Department of Psychology, Harvard University, Cambridge, MA 02138.
Proc Natl Acad Sci U S A. 2013 Nov 12;110(46):18728-33. doi: 10.1073/pnas.1312322110. Epub 2013 Oct 28.
Do infants learn to interpret others' actions through their own experience producing goal-directed action, or does some knowledge of others' actions precede first-person experience? Several studies report that motor experience enhances action understanding, but the nature of this effect is not well understood. The present research investigates what is learned during early motoric production, and it tests whether knowledge of goal-directed actions, including an assumption that actors maximize efficiency given environmental constraints, exists before experience producing such actions. Three-month-old infants (who cannot yet effectively reach for and grasp objects) were given novel experience retrieving objects that rested on a surface with no barriers. They were then shown an actor reaching for an object over a barrier and tested for sensitivity to the efficiency of the action. These infants showed heightened attention when the agent reached inefficiently for a goal object; in contrast, infants who lacked successful reaching experience did not differentiate between direct and indirect reaches. Given that the infants could reach directly for objects during training and were given no opportunity to update their actions based on environmental constraints, the training experience itself is unlikely to have provided a basis for learning about action efficiency. We suggest that infants apply a general assumption of efficient action as soon as they have sufficient information (possibly derived from their own action experience) to identify an agent's goal in a given instance.

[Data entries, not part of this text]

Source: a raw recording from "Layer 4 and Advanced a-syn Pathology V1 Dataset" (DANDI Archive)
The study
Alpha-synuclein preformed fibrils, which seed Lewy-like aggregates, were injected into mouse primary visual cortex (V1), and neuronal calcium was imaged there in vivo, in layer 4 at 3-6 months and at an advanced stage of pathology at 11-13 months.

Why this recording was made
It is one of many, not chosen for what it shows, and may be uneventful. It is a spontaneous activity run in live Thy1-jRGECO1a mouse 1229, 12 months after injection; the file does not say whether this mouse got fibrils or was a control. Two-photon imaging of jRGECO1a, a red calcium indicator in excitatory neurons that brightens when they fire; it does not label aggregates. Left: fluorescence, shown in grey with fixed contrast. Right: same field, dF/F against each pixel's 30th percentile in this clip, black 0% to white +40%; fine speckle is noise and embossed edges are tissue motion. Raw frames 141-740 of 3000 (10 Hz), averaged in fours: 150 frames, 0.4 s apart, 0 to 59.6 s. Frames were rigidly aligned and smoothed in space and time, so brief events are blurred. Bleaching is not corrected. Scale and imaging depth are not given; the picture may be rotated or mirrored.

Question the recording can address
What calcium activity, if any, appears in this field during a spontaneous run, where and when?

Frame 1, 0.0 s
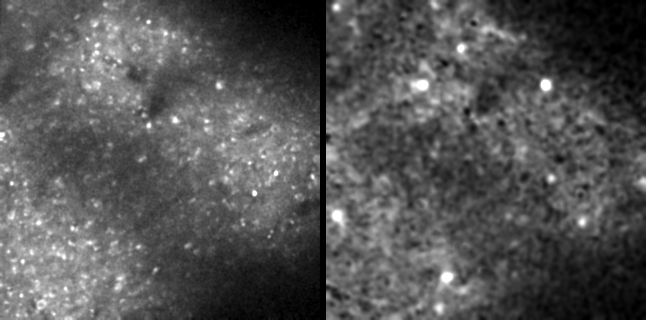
Excitatory neurons of mouse V1 fill this field, with their cell bodies set in a felt of dendrites and axons (neuropil). When a neuron fires, voltage-gated channels admit calcium, which binds jRGECO1a and brightens it. Pumps then clear the calcium; in Thy1-jRGECO1a mice the V1 signal halves within about 0.1 to 0.2 s of the last response peak (PMC6181368), so a spot that stays bright for several of these smoothed steps probably belongs to a neuron that is still spiking. With no stimulus, firing reflects ongoing cortical and thalamic drive and the animal's arousal. The wider study asks whether advanced alpha-synuclein pathology alters such activity, but aggregates are unlabelled and this mouse's treatment is unknown, so one clip cannot answer that.

Right now strong somatic activity is sparse: roughly ten compact, soma-sized spots, scattered through the field, stand well above their surroundings, about half of them at the +40% ceiling. The neuropil is raised by about 14% across the whole of the bright tissue, perhaps from shared input, though unbleached early fluorescence could contribute. A few cells in the resting image look like rings, as expected for an indicator largely excluded from the nucleus. Many smaller bright points lack matching dF/F; some may be indicator accumulated in lysosomes, as reported for jRGECO1a elsewhere (PMC4846379, PMC6181368). The dim bands are probably shadows of overlying vessels, where silence would be hard to judge.

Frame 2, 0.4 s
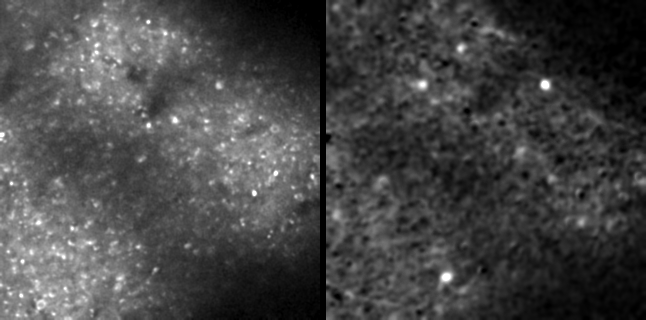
Most of the active neurons are now clearing calcium and few, if any, new ones are joining, so the clip seems to have opened on the tail of an activity bout. The cell near the left edge falls from saturation to a faint spot within 0.4 s. The lower cell of the pair near the bottom and one in the top corner sink almost into the background, which fits jRGECO1a's sub-second decay once spiking stops or slows. Two neurons stay near or above +40%; they probably kept firing or began with a larger calcium load, since any decay above the display ceiling is hidden.

The neuropil dims across the field at the same time, as expected if input shared by many dendrites and axons is subsiding. This drop is too fast for gradual bleaching, making that a poor explanation for most of the earlier elevation, although a small focal shift or blood-volume change could contribute.

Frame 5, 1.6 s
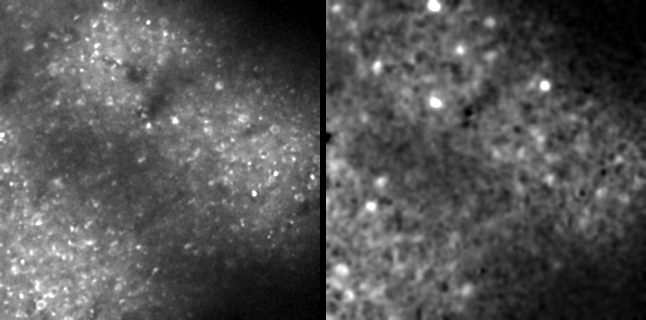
The network has passed through a brief lull and entered a second bout, carried largely by different neurons. Activity bottoms out at 0.8 s, when a cell near the lower left corner is the only clear newcomer. By 1.2 s several more neurons have brightened, including ones at the top edge, beside the central vessel shadow and near the left side, and by 1.6 s others have joined or strengthened. The neuropil rises with them over both steps, suggesting shared synaptic drive from local cortical or thalamic axons that pushes only some cells to spike strongly. A focal shift could add to the diffuse rise, but would not readily explain neighbouring cells moving in opposite directions.

The two bright holdovers now part ways. The one near the bottom fades away by 1.2 s, as expected if its spiking had stopped, whereas the upper right cell dims and then brightens again, so it probably fired again during the new bout.

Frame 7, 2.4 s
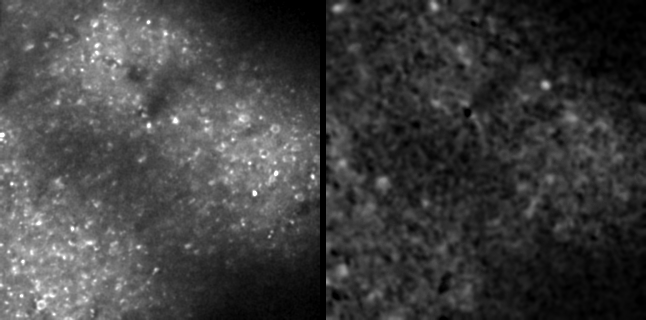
The second bout is ending, so strong shared activity lasted only about a second before the network quietened again. Its neurons leave at different times. By 2.0 s the cell beside the central vessel shadow and the lower cell of a pair near the left side have dimmed sharply, and by 2.4 s both are nearly lost in the background. The pair's upper cell, weaker at 1.6 s, outlasts its neighbour, as do the cells in the lower left and toward the upper right. These probably went on spiking later, because jRGECO1a signals in such mice decay too quickly for a larger calcium load alone to hold them up this long.

The neuropil falls a little by 2.0 s and then steeply by 2.4 s, to about half its 1.6 s level everywhere in the field. This fits withdrawal of shared synaptic input, perhaps as cortical or arousal state fluctuates, though two bouts cannot establish a rhythm. Faint curved streaks near the vessel suggest slight tissue movement, which may affect local contrast but would not explain the cells' staggered decay.

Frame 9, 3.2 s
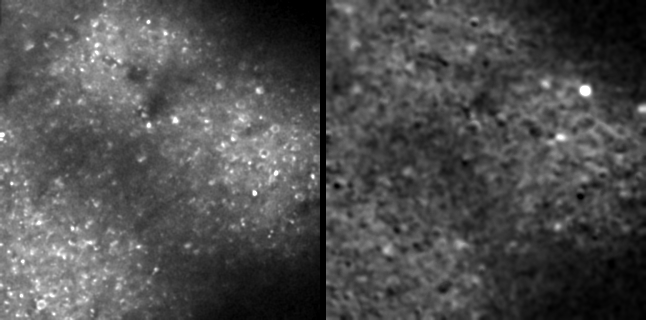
A third bout is starting, this time led by a very few neurons along the right side rather than by many scattered cells. One neuron near the upper right margin of the bright tissue, unremarkable at 2.4 s, already touches the +40% ceiling at its centre by 2.8 s, and by 3.2 s its whole soma is saturated and stands out in the resting image too. So large a rise suggests a burst of spikes, although temporal smoothing blurs its onset. A cell at the right edge brightens over the same steps. The earlier upper right cell dips and starts to recover, and the left and lower left holdovers have faded by 2.8 s.

The neuropil stays low at 2.8 s, then rises broadly by 3.2 s, so the leading neuron was active before the diffuse increase. Renewed shared input is likely, but stronger embossing shows tissue movement that could contribute. That also leaves the small bright spot below the leading cell, with dark neighbours, uncertain.

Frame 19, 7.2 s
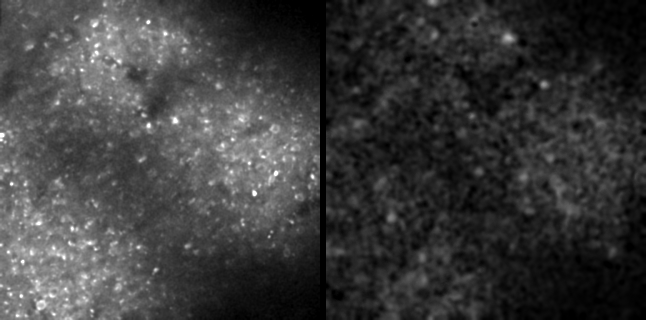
The third bout recruits widely, partly subsides, then gives way to a fourth surge before the network falls into its deepest quiet since the clip began. By 4.0 s the neuropil is raised by about 16% on both sides, and neurons at the left edge, top left corner and lower left have joined. The leading neuron is already fading and is lost by 4.4 s, so early firing did not mean sustained firing.

The left-edge cell and the earlier upper right cell weaken by 5.2 s as the neuropil dips, then brighten again by 6.0 s as it recovers, suggesting repeated spiking under renewed shared drive. Other signals are brief: an elongated one left of the vessel, perhaps a soma with its dendrite, appears by 4.0 s, is strongest at 4.4 to 4.8 s and has largely faded by 5.2 s, while a lower left cluster peaks near 6.4 s.

By 7.2 s both repeaters and the neuropil have dropped sharply, leaving a modestly active cell near the top. Withdrawn synaptic input is the likely cause: the stable bright points keep their contrast as the tissue around them dims, which would not happen if blood or a change in detected light dimmed everything alike.

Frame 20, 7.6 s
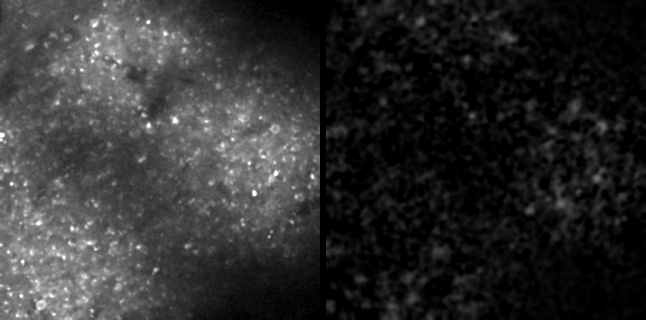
The network sinks further into quiet, with no clear new firing to replace the activity that is ending. The neuron near the top loses most of its signal within 0.4 s and the small active spot toward the upper right disappears, as expected if spiking has stopped and pumps are clearing the last calcium. Faint soma-sized patches on the right barely exceed the noise, so they are weak evidence for firing.

The neuropil falls again across the field, with a slight remainder on the right and at the lower left. Synaptic drive has probably been withdrawn broadly, as in a cortical down-like phase or a change in arousal, though neither is measured here and a small focal shift could add to the fall. Much of the tissue is now at or below its 30th-percentile baseline, where black hides any further drop, so this means low activity relative to this clip, not complete silence. The bright points in the resting image persist, consistent with indicator content that does not follow spiking.

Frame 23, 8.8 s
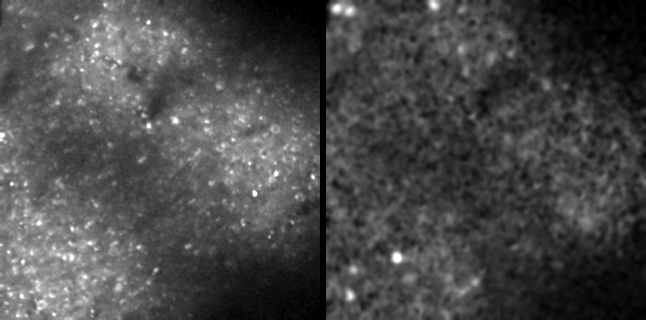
The network reaches its lowest point at 8.0 s and then enters another bout, so the quiet was a pause rather than a lasting shutdown. A lower left neuron is the first to stand out: it is barely detectable at 8.0 s, near the display ceiling by 8.4 s and above it by 8.8 s, suggesting a burst of spikes, although temporal smoothing could place its onset too early. Two adjacent neurons in the top left corner, where cells also joined the third bout, brighten by 8.4 s, and one at the top edge saturates by 8.8 s.

The neuropil starts up in the same step, by about 4%, and reaches about 10% across the field by 8.8 s. Unlike the third bout, therefore, the brightest neurons do not clearly precede the diffuse rise; they probably respond early and strongly to returning input, perhaps because they are more excitable. The right side gains neuropil signal but no comparably bright soma, so its input probably remains largely subthreshold there. The stable bright points do not brighten with the neuropil, which argues against a change in blood volume or detected light as the cause.

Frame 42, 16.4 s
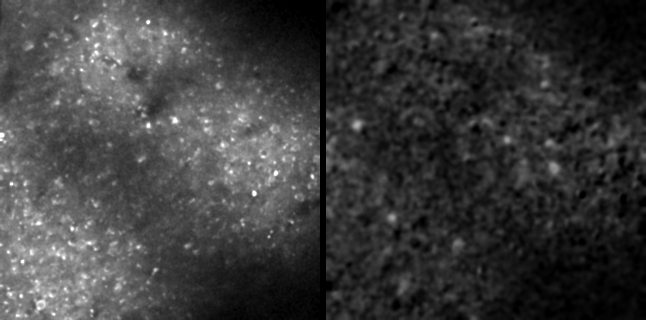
The bout passes from one set of neurons to another, fading slowly before the network is quieter by 16.4 s. The cells that led at 8.8 s have faded by 10.0 s, when a neuron near the bottom saturates and brightens even in the resting image; it stays there for over a second, suggesting a sustained burst of spikes, and is fading by 11.2 s. By then a lower left cluster is bright, and the right side, which earlier had raised neuropil but no comparably bright soma, has several bright neurons and its strongest neuropil signal of this bout, so returning local or thalamic drive probably crossed spike threshold there. Dark spots beside some cells show that tissue motion contributes some contrast.

As the neuropil falls to 14.0 s, one right-of-centre neuron stays at the ceiling from 12.4 s, so strong firing can outlast shared input, and the lower left leader fires again near 13.2 s. A near neighbour active at 11.2 s is undetectable at 12.8 s, then fires again at 15.2 s with a modest neuropil recovery. An upper right cell peaks then too. By 16.4 s only weak somatic signals remain, probably sparse spiking, over a neuropil still raised by about 6%.

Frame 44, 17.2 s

婴儿是通过自己产生目标导向动作的经验来理解他人动作,还是通过对他人动作的某些了解先于第一人称经验来理解他人动作?有几项研究报告称,运动经验可以增强对动作的理解,但这种影响的性质还不太清楚。本研究调查了在早期运动产生过程中学习了什么,并测试了在产生此类动作之前,是否存在对目标导向动作的了解,包括一种假设,即演员在给定的环境限制下最大限度地提高效率。研究人员给 3 个月大的婴儿(他们还不能有效地伸手去抓物体)提供了一种新的经验,让他们取回放在无障碍物表面上的物体。然后,研究人员向他们展示了一个演员越过障碍物去拿一个物体的动作,并测试了他们对动作效率的敏感性。当代理人以低效的方式去拿目标物体时,这些婴儿会更加关注;相比之下,缺乏成功伸手经验的婴儿不会区分直接和间接伸手。由于婴儿在训练期间可以直接伸手去拿物体,并且没有机会根据环境限制更新他们的动作,因此训练经验本身不太可能为了解动作效率提供基础。我们认为,一旦婴儿有足够的信息(可能来自自己的动作经验)来确定给定情况下代理人的目标,他们就会应用一种有效的动作的一般假设。